Subject to any applicable statute, a plaintiff is entitled to voluntarily dismiss a case before the opposing party serves an answer or a motion for summary judgment, whichever first occurs. Fed. R. Civ. P. 41(a)(1)(i). No court order is required, as the notice of dismissal is effective by itself to terminate the action. Swedberg v. Marotzke, 339 F.3d 1139, 1142 (9th Cir. 2003); see Hamilton v. Shearson-Lehman Am. Ex., Inc., 813 F.2d 1532, 1534-35 (9th Cir. 1987) ("A voluntary dismissal by a plaintiff under [Rule 41(a)(1)(i)] automatically terminates the action upon the filing of the dismissal with the clerk."). The dismissal may be with or without prejudice, but unless a plaintiff's notice of dismissal states otherwise, it is presumed to be without prejudice. Fed. R. Civ. P. 41(a)(1)(B); Hancock v. Pomazal, No. 09-0065, 2009 WL 4017283, at *3 (E.D. Cal. Nov. 18, 2009).
However, other courts have held that, because the Prison Litigation Reform Act imposes limits on the ability of inmates to file pro se claims, it controls over Rule 41's allowance for a voluntary dismissal of a complaint before an answer or a summary judgment motion is filed. See Hines v. Graham, 320 F. Supp. 2d 511, 529 (N.D. Tex. 2004) (denying motion to voluntarily dismiss complaint when it was an attempt to circumvent the court from dismissing the complaint, which would trigger the three strike provision of the Prisoner Litigation Reform Act and prevent the plaintiff from proceeding in forma pauperis); see also Carter v.

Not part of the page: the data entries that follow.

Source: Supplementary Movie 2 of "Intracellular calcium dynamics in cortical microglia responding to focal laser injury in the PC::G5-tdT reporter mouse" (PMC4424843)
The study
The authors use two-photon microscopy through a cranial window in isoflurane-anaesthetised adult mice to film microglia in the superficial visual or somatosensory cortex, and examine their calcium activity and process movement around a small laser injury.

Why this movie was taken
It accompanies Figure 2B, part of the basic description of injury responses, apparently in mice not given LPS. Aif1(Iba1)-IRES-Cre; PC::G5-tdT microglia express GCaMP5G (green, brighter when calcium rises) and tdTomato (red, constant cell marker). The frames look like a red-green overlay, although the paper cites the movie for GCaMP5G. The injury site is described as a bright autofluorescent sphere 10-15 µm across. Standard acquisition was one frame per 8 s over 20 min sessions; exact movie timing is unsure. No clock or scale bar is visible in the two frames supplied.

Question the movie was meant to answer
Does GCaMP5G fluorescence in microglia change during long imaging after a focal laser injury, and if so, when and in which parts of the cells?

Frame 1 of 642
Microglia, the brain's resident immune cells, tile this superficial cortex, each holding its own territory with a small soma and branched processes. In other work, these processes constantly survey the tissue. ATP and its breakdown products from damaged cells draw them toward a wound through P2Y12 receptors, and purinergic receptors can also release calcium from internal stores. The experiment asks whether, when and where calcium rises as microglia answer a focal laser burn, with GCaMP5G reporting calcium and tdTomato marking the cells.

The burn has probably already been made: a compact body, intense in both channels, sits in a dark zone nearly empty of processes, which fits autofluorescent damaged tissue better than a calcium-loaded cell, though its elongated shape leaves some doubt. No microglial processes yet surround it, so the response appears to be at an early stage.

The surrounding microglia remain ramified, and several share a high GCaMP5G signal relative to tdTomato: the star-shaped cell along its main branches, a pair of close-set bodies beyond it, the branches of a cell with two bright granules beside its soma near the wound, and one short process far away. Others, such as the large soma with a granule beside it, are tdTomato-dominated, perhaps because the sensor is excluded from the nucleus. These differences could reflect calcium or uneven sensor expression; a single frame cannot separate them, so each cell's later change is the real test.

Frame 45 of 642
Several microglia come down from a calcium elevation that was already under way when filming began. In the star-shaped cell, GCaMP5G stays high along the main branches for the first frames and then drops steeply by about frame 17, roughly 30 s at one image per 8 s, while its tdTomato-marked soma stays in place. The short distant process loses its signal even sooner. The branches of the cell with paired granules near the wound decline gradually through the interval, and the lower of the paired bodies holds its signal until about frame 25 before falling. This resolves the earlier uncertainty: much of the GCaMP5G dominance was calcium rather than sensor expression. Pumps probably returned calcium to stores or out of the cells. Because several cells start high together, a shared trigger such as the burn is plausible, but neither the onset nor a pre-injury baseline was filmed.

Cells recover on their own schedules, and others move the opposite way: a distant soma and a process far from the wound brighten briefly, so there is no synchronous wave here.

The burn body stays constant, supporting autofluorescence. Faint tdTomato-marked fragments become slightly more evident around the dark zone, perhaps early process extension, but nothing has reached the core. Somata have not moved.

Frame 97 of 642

Yellowstone Cty., No. CV-07-09, 2007 WL 1562569, at *2 (D. Mont. May 25, 2007) (disregarding notice of dismissal to honor intent of the Prisoner Litigation Reform Act).

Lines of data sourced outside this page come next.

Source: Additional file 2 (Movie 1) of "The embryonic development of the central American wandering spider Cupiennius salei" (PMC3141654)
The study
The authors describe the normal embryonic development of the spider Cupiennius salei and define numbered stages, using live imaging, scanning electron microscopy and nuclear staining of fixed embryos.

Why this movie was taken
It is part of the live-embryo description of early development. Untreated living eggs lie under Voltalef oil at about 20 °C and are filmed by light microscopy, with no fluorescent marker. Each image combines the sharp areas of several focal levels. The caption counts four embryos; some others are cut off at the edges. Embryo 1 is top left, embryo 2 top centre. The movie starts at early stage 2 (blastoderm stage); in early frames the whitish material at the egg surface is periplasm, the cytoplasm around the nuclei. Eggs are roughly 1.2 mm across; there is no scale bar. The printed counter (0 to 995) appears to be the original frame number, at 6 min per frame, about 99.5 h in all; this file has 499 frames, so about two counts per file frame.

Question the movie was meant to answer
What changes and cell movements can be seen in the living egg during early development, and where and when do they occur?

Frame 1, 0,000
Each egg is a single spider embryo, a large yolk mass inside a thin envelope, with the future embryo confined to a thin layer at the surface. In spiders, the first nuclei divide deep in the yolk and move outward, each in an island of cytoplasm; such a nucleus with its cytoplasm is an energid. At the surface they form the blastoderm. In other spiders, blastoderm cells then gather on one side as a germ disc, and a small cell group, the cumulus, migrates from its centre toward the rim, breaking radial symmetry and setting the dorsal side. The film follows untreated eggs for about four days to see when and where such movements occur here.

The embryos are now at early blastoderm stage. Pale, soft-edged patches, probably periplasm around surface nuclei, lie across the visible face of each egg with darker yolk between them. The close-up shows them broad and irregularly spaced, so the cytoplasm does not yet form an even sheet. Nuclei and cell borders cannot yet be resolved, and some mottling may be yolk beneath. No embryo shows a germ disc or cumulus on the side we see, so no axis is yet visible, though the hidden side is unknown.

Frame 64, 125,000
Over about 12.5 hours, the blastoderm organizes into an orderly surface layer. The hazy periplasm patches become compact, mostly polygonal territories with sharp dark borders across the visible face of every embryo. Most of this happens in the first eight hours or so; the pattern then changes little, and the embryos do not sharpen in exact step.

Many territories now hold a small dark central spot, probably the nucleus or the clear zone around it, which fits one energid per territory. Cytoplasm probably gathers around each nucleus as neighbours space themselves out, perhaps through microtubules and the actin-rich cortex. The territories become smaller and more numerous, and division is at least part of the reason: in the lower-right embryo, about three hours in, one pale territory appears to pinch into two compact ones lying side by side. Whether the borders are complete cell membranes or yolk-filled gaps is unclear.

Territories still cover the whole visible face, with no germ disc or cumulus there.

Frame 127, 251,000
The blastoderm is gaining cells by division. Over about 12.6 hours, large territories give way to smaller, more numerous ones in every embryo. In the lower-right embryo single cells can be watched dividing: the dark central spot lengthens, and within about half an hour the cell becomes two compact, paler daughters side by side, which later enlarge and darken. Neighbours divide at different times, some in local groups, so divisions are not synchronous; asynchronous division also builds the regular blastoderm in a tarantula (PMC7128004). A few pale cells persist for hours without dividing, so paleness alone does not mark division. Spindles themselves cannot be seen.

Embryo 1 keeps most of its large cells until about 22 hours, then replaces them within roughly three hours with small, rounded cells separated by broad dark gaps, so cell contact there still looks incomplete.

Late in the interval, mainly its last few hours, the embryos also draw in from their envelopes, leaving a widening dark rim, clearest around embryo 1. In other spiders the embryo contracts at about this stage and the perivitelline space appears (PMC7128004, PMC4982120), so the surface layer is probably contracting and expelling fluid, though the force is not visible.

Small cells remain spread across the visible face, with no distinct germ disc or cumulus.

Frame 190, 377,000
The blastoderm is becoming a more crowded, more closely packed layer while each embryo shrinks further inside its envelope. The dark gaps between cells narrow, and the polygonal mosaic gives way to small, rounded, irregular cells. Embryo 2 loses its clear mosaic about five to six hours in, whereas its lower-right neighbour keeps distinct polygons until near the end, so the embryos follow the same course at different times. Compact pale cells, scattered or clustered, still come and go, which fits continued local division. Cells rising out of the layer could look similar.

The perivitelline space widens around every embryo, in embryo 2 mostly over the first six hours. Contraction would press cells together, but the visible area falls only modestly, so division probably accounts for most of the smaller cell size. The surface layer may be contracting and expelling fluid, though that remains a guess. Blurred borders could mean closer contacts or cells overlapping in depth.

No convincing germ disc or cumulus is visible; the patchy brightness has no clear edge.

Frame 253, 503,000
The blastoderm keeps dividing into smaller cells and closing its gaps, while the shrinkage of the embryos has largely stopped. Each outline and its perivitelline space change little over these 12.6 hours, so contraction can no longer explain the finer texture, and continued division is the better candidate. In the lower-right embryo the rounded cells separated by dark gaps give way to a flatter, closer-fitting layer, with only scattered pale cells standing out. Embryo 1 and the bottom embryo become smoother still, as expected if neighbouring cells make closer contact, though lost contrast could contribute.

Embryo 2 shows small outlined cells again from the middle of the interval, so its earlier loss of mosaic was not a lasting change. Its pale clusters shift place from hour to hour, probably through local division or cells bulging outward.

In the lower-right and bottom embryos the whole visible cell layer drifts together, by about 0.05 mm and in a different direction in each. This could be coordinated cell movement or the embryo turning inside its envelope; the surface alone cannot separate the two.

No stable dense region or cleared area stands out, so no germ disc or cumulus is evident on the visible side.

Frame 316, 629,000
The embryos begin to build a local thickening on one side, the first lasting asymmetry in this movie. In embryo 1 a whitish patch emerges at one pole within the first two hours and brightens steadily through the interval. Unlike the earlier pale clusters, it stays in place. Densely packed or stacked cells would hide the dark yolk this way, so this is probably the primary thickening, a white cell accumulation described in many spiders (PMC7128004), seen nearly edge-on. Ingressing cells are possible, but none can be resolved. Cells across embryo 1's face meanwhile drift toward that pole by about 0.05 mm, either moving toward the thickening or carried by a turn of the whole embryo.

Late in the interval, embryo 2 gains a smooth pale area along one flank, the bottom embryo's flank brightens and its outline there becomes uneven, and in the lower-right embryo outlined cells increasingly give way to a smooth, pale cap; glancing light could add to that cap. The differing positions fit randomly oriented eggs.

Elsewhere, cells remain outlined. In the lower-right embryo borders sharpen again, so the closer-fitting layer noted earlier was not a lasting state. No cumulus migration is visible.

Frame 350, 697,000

III. ANALYSIS AND CONCLUSION
Valley seeks dismissal of his case because he wants less stress in his life, and because he wants to focus on his health. He does not seek to prevent this court from dismissing his case, and he is not worried about acquiring any strike which would in the future prevent him from proceeding in forma pauperis. See 28 U.S.C. § 1915(g) (prohibiting a prisoner from proceeding in forma pauperis in a civil action if he has had three actions or appeals dismissed for frivolousness, maliciousness, or failure to state a claim, unless the prisoner is under imminent danger). In fact, Valley could either proceed with his case, or file another amended complaint. In other words, by accepting Valley's notice of dismissal, this court is not ignoring or frustrating the intent of the Prisoner Litigation Reform Act. This court thus accepts Valley's notice of dismissal and directs the Clerk of Court to close the case. The court hopes that Valley is able to rest, and the court wishes Valley a speedy recovery.